» **Aim of the exercise**
Repeat every entry, word for word, leaving no line out.

::::::

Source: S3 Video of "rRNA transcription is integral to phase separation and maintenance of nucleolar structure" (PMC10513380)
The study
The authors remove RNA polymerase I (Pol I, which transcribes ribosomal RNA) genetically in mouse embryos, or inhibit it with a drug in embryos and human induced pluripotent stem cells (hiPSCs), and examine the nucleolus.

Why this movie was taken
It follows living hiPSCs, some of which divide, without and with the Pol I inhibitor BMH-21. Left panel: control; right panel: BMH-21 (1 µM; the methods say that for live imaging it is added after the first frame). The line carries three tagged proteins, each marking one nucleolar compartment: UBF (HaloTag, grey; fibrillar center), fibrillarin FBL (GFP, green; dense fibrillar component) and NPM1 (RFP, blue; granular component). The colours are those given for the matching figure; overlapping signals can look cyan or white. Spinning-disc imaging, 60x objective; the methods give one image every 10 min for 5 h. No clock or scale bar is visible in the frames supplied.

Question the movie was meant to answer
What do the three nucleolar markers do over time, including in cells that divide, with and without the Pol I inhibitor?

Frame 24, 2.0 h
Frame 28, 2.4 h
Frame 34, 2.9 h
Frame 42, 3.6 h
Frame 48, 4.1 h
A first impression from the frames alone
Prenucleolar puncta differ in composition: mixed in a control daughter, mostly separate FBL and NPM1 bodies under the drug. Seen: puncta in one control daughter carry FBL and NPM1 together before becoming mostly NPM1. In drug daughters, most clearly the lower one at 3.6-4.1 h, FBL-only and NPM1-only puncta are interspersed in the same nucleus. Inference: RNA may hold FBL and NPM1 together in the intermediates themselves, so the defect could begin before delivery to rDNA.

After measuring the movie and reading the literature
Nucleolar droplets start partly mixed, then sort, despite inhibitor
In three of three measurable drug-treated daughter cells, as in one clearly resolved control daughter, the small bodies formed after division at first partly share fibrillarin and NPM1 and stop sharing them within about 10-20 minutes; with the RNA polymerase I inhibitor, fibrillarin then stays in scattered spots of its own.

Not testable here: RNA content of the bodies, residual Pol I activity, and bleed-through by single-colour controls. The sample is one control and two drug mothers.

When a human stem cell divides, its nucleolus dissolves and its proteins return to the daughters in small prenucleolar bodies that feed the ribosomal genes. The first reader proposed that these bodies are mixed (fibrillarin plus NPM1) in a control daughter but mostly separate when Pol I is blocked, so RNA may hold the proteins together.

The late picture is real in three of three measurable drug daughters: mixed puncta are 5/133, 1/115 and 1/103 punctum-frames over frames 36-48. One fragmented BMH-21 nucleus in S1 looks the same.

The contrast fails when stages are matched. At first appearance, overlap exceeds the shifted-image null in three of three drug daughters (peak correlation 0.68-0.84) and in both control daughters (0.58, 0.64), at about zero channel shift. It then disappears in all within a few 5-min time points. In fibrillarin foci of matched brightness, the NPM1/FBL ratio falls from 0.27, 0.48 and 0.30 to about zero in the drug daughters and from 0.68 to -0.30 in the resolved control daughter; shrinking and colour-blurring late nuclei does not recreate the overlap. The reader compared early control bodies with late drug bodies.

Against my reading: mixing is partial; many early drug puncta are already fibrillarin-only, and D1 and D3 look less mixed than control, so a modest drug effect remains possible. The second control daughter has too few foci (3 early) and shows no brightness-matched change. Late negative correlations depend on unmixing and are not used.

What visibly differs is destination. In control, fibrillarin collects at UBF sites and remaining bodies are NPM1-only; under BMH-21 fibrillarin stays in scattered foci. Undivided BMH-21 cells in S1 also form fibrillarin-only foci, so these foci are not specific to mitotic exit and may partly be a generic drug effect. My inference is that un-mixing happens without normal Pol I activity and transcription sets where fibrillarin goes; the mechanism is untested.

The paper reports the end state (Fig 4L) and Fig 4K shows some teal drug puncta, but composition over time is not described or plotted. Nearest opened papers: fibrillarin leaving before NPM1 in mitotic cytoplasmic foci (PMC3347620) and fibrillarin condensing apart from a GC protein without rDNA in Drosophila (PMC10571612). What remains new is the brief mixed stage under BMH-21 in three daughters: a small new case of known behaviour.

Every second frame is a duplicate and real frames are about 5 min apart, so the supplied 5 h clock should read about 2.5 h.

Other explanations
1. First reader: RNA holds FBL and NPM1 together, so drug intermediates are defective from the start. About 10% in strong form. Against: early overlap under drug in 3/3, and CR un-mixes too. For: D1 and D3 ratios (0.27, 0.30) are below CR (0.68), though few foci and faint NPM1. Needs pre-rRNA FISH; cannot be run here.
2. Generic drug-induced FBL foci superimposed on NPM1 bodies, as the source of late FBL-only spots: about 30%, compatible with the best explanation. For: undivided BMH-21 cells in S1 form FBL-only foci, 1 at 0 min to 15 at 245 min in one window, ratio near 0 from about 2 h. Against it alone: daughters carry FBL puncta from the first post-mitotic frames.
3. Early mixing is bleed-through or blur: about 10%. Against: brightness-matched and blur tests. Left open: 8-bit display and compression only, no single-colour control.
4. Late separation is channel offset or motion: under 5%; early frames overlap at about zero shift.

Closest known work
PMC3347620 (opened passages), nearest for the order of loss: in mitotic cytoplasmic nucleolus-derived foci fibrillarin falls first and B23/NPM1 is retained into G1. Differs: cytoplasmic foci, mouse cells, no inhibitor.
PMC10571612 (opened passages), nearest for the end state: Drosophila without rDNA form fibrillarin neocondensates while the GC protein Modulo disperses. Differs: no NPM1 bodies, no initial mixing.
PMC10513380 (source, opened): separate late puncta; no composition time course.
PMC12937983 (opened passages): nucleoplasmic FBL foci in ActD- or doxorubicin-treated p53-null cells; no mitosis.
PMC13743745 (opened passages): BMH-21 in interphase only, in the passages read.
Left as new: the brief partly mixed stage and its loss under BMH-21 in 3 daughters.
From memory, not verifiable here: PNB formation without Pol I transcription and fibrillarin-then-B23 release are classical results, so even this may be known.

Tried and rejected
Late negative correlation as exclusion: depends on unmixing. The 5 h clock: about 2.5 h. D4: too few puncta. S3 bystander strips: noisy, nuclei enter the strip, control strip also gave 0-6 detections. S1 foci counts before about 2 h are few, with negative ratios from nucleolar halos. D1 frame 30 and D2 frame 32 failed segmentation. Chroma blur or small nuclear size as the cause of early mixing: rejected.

::::::

» **Result of this task**
Source: S3 Video of "rRNA transcription is integral to phase separation and maintenance of nucleolar structure" (PMC10513380)
The study
The authors remove RNA polymerase I (Pol I, which transcribes ribosomal RNA) genetically in mouse embryos, or inhibit it with a drug in embryos and human induced pluripotent stem cells (hiPSCs), and examine the nucleolus.

Why this movie was taken
It follows living hiPSCs, some of which divide, without and with the Pol I inhibitor BMH-21. Left panel: control; right panel: BMH-21 (1 µM; the methods say that for live imaging it is added after the first frame). The line carries three tagged proteins, each marking one nucleolar compartment: UBF (HaloTag, grey; fibrillar center), fibrillarin FBL (GFP, green; dense fibrillar component) and NPM1 (RFP, blue; granular component). The colours are those given for the matching figure; overlapping signals can look cyan or white. Spinning-disc imaging, 60x objective; the methods give one image every 10 min for 5 h. No clock or scale bar is visible in the frames supplied.

Question the movie was meant to answer
What do the three nucleolar markers do over time, including in cells that divide, with and without the Pol I inhibitor?

Frame 24, 2.0 h
Frame 28, 2.4 h
Frame 34, 2.9 h
Frame 42, 3.6 h
Frame 48, 4.1 h
A first impression from the frames alone
Prenucleolar puncta differ in composition: mixed in a control daughter, mostly separate FBL and NPM1 bodies under the drug. Seen: puncta in one control daughter carry FBL and NPM1 together before becoming mostly NPM1. In drug daughters, most clearly the lower one at 3.6-4.1 h, FBL-only and NPM1-only puncta are interspersed in the same nucleus. Inference: RNA may hold FBL and NPM1 together in the intermediates themselves, so the defect could begin before delivery to rDNA.

After measuring the movie and reading the literature
Nucleolar droplets start partly mixed, then sort, despite inhibitor
In three of three measurable drug-treated daughter cells, as in one clearly resolved control daughter, the small bodies formed after division at first partly share fibrillarin and NPM1 and stop sharing them within about 10-20 minutes; with the RNA polymerase I inhibitor, fibrillarin then stays in scattered spots of its own.

Not testable here: RNA content of the bodies, residual Pol I activity, and bleed-through by single-colour controls. The sample is one control and two drug mothers.

When a human stem cell divides, its nucleolus dissolves and its proteins return to the daughters in small prenucleolar bodies that feed the ribosomal genes. The first reader proposed that these bodies are mixed (fibrillarin plus NPM1) in a control daughter but mostly separate when Pol I is blocked, so RNA may hold the proteins together.

The late picture is real in three of three measurable drug daughters: mixed puncta are 5/133, 1/115 and 1/103 punctum-frames over frames 36-48. One fragmented BMH-21 nucleus in S1 looks the same.

The contrast fails when stages are matched. At first appearance, overlap exceeds the shifted-image null in three of three drug daughters (peak correlation 0.68-0.84) and in both control daughters (0.58, 0.64), at about zero channel shift. It then disappears in all within a few 5-min time points. In fibrillarin foci of matched brightness, the NPM1/FBL ratio falls from 0.27, 0.48 and 0.30 to about zero in the drug daughters and from 0.68 to -0.30 in the resolved control daughter; shrinking and colour-blurring late nuclei does not recreate the overlap. The reader compared early control bodies with late drug bodies.

Against my reading: mixing is partial; many early drug puncta are already fibrillarin-only, and D1 and D3 look less mixed than control, so a modest drug effect remains possible. The second control daughter has too few foci (3 early) and shows no brightness-matched change. Late negative correlations depend on unmixing and are not used.

What visibly differs is destination. In control, fibrillarin collects at UBF sites and remaining bodies are NPM1-only; under BMH-21 fibrillarin stays in scattered foci. Undivided BMH-21 cells in S1 also form fibrillarin-only foci, so these foci are not specific to mitotic exit and may partly be a generic drug effect. My inference is that un-mixing happens without normal Pol I activity and transcription sets where fibrillarin goes; the mechanism is untested.

The paper reports the end state (Fig 4L) and Fig 4K shows some teal drug puncta, but composition over time is not described or plotted. Nearest opened papers: fibrillarin leaving before NPM1 in mitotic cytoplasmic foci (PMC3347620) and fibrillarin condensing apart from a GC protein without rDNA in Drosophila (PMC10571612). What remains new is the brief mixed stage under BMH-21 in three daughters: a small new case of known behaviour.

Every second frame is a duplicate and real frames are about 5 min apart, so the supplied 5 h clock should read about 2.5 h.

Other explanations
1. First reader: RNA holds FBL and NPM1 together, so drug intermediates are defective from the start. About 10% in strong form. Against: early overlap under drug in 3/3, and CR un-mixes too. For: D1 and D3 ratios (0.27, 0.30) are below CR (0.68), though few foci and faint NPM1. Needs pre-rRNA FISH; cannot be run here.
2. Generic drug-induced FBL foci superimposed on NPM1 bodies, as the source of late FBL-only spots: about 30%, compatible with the best explanation. For: undivided BMH-21 cells in S1 form FBL-only foci, 1 at 0 min to 15 at 245 min in one window, ratio near 0 from about 2 h. Against it alone: daughters carry FBL puncta from the first post-mitotic frames.
3. Early mixing is bleed-through or blur: about 10%. Against: brightness-matched and blur tests. Left open: 8-bit display and compression only, no single-colour control.
4. Late separation is channel offset or motion: under 5%; early frames overlap at about zero shift.

Closest known work
PMC3347620 (opened passages), nearest for the order of loss: in mitotic cytoplasmic nucleolus-derived foci fibrillarin falls first and B23/NPM1 is retained into G1. Differs: cytoplasmic foci, mouse cells, no inhibitor.
PMC10571612 (opened passages), nearest for the end state: Drosophila without rDNA form fibrillarin neocondensates while the GC protein Modulo disperses. Differs: no NPM1 bodies, no initial mixing.
PMC10513380 (source, opened): separate late puncta; no composition time course.
PMC12937983 (opened passages): nucleoplasmic FBL foci in ActD- or doxorubicin-treated p53-null cells; no mitosis.
PMC13743745 (opened passages): BMH-21 in interphase only, in the passages read.
Left as new: the brief partly mixed stage and its loss under BMH-21 in 3 daughters.
From memory, not verifiable here: PNB formation without Pol I transcription and fibrillarin-then-B23 release are classical results, so even this may be known.

Tried and rejected
Late negative correlation as exclusion: depends on unmixing. The 5 h clock: about 2.5 h. D4: too few puncta. S3 bystander strips: noisy, nuclei enter the strip, control strip also gave 0-6 detections. S1 foci counts before about 2 h are few, with negative ratios from nucleolar halos. D1 frame 30 and D2 frame 32 failed segmentation. Chroma blur or small nuclear size as the cause of early mixing: rejected.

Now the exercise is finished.